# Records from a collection

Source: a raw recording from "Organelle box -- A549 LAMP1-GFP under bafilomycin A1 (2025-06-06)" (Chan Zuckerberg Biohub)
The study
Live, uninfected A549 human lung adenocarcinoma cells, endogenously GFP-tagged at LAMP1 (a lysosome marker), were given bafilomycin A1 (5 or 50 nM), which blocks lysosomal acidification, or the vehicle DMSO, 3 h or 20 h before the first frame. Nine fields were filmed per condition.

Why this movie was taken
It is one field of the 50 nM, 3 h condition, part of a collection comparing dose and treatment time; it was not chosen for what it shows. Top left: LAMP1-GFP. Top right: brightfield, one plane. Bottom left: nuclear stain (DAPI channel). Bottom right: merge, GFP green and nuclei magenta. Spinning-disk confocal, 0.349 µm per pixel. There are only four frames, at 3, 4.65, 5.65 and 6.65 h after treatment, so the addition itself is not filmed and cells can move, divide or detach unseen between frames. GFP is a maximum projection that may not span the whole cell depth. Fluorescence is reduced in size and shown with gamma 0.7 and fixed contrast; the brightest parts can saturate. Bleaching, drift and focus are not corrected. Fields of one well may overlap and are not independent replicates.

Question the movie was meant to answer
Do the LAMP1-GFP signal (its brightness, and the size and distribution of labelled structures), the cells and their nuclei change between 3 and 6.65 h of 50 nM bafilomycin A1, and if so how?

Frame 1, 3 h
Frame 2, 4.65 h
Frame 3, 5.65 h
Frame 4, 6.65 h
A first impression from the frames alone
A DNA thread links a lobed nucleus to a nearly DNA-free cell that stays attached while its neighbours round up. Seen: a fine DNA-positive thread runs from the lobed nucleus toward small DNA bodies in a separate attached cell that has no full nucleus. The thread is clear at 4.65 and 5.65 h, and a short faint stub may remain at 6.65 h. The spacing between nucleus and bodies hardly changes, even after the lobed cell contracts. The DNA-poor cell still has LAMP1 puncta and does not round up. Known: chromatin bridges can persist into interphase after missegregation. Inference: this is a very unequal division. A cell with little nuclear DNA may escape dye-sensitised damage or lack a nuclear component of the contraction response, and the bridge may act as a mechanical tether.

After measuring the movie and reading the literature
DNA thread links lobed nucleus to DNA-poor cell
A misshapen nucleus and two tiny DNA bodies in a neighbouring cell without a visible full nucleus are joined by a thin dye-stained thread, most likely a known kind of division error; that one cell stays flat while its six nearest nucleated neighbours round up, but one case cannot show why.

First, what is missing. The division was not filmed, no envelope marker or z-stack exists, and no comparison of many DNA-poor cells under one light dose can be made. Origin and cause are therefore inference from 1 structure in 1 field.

# WHAT NEEDS TO BE DONE
Only the lines from the one containing "Frame 3, 5.65 h" through the end of the data above are wanted, both ends included; restate them word for word.

# EXERCISE ANSWER
Frame 3, 5.65 h
Frame 4, 6.65 h
A first impression from the frames alone
A DNA thread links a lobed nucleus to a nearly DNA-free cell that stays attached while its neighbours round up. Seen: a fine DNA-positive thread runs from the lobed nucleus toward small DNA bodies in a separate attached cell that has no full nucleus. The thread is clear at 4.65 and 5.65 h, and a short faint stub may remain at 6.65 h. The spacing between nucleus and bodies hardly changes, even after the lobed cell contracts. The DNA-poor cell still has LAMP1 puncta and does not round up. Known: chromatin bridges can persist into interphase after missegregation. Inference: this is a very unequal division. A cell with little nuclear DNA may escape dye-sensitised damage or lack a nuclear component of the contraction response, and the bridge may act as a mechanical tether.

After measuring the movie and reading the literature
DNA thread links lobed nucleus to DNA-poor cell
A misshapen nucleus and two tiny DNA bodies in a neighbouring cell without a visible full nucleus are joined by a thin dye-stained thread, most likely a known kind of division error; that one cell stays flat while its six nearest nucleated neighbours round up, but one case cannot show why.

First, what is missing. The division was not filmed, no envelope marker or z-stack exists, and no comparison of many DNA-poor cells under one light dose can be made. Origin and cause are therefore inference from 1 structure in 1 field.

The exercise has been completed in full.